■ ABOUT THIS TASK: In the records that come next, find every line with "compare". Return those lines.

■ SUPPLIED MATERIAL:
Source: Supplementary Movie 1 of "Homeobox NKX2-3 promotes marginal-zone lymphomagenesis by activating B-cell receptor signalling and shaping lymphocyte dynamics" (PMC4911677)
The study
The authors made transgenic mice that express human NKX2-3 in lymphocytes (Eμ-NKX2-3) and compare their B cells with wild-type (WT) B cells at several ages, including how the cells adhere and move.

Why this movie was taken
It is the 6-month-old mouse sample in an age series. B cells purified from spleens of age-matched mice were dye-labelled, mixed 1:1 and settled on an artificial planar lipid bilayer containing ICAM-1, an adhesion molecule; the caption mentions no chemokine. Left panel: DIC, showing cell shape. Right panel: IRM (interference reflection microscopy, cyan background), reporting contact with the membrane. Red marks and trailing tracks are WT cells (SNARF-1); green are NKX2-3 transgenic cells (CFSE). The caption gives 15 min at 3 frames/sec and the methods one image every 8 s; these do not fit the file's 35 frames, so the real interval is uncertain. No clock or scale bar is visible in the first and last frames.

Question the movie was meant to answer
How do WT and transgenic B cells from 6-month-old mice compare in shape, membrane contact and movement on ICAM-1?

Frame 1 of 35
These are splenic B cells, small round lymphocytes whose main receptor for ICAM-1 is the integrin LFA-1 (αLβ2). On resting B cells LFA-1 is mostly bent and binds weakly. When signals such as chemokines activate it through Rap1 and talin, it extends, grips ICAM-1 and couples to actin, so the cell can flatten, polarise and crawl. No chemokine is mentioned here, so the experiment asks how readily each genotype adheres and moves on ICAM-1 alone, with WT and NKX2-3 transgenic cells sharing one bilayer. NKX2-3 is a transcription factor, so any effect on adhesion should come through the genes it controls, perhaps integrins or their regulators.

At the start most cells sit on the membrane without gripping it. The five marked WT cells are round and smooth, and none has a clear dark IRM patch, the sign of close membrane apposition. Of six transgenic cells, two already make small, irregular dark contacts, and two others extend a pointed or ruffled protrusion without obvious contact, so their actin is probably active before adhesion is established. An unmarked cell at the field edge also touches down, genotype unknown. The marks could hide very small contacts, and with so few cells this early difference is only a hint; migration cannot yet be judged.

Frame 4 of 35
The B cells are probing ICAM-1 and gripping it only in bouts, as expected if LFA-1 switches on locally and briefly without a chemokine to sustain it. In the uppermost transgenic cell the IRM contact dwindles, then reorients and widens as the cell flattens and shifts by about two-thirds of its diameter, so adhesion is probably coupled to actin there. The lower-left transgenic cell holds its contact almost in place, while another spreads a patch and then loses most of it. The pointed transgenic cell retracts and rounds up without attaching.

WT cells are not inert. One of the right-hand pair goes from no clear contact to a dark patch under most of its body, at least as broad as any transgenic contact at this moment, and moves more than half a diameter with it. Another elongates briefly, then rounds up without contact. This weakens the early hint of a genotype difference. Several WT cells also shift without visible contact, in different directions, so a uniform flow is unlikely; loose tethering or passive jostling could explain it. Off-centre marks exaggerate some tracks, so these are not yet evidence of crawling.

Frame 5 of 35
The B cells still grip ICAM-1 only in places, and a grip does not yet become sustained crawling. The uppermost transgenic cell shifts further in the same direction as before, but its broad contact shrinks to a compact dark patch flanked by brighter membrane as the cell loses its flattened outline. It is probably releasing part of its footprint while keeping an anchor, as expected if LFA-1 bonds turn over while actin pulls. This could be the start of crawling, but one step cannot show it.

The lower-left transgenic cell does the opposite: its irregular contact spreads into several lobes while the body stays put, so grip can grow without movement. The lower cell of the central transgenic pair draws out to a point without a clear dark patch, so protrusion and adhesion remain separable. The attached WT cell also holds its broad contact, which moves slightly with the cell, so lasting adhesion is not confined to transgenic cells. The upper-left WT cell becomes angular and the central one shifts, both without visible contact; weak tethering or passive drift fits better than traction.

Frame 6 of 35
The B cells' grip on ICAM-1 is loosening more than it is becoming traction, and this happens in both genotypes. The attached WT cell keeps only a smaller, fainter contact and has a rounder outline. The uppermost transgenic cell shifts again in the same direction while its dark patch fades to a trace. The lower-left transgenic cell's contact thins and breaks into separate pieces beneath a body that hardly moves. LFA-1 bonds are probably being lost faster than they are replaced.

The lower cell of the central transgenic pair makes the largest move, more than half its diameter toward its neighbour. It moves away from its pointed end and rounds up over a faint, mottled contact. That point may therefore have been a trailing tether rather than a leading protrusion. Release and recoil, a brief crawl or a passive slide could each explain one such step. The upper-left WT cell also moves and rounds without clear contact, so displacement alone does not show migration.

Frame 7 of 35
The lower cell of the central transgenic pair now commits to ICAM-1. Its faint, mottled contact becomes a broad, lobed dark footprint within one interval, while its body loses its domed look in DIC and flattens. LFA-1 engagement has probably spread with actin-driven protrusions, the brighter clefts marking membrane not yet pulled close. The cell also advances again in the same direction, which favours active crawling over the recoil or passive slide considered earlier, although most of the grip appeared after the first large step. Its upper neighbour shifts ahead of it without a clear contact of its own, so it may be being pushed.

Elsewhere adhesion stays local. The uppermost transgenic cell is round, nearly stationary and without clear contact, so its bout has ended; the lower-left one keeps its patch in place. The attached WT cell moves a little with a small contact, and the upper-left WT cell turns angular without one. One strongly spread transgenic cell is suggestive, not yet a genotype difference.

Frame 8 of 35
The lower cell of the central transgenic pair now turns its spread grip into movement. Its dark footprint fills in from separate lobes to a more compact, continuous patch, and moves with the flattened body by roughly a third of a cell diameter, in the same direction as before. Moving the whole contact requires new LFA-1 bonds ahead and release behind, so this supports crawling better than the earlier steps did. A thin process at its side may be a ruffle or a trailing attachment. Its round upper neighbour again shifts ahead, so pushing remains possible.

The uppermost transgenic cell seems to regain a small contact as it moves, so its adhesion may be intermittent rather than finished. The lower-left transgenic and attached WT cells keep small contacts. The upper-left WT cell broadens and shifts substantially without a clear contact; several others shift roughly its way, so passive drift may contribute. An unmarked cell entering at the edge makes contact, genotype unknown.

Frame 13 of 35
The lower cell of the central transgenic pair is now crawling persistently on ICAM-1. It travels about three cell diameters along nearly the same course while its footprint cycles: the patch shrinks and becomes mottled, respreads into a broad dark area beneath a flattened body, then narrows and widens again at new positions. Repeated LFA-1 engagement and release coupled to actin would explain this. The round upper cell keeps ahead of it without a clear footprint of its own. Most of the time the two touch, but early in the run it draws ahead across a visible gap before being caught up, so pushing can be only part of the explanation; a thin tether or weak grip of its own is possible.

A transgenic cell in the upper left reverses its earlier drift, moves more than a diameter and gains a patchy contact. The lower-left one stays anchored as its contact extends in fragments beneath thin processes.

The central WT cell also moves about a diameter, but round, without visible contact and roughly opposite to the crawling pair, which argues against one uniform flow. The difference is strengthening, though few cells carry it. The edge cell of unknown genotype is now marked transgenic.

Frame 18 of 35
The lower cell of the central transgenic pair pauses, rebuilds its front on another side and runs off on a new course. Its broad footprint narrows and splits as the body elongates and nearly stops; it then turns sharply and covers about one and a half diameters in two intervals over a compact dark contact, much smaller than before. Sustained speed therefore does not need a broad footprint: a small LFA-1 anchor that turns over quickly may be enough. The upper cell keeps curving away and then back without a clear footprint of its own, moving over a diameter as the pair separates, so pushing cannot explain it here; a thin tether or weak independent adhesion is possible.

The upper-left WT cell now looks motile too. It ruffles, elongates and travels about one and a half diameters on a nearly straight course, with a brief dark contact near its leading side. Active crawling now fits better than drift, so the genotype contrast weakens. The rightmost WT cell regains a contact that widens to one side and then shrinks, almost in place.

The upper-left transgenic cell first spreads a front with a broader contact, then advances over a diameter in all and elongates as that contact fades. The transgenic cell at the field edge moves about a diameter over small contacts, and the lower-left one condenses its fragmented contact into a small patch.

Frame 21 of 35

■ OUTPUT OF THE EXERCISE:
The authors made transgenic mice that express human NKX2-3 in lymphocytes (Eμ-NKX2-3) and compare their B cells with wild-type (WT) B cells at several ages, including how the cells adhere and move.
How do WT and transgenic B cells from 6-month-old mice compare in shape, membrane contact and movement on ICAM-1?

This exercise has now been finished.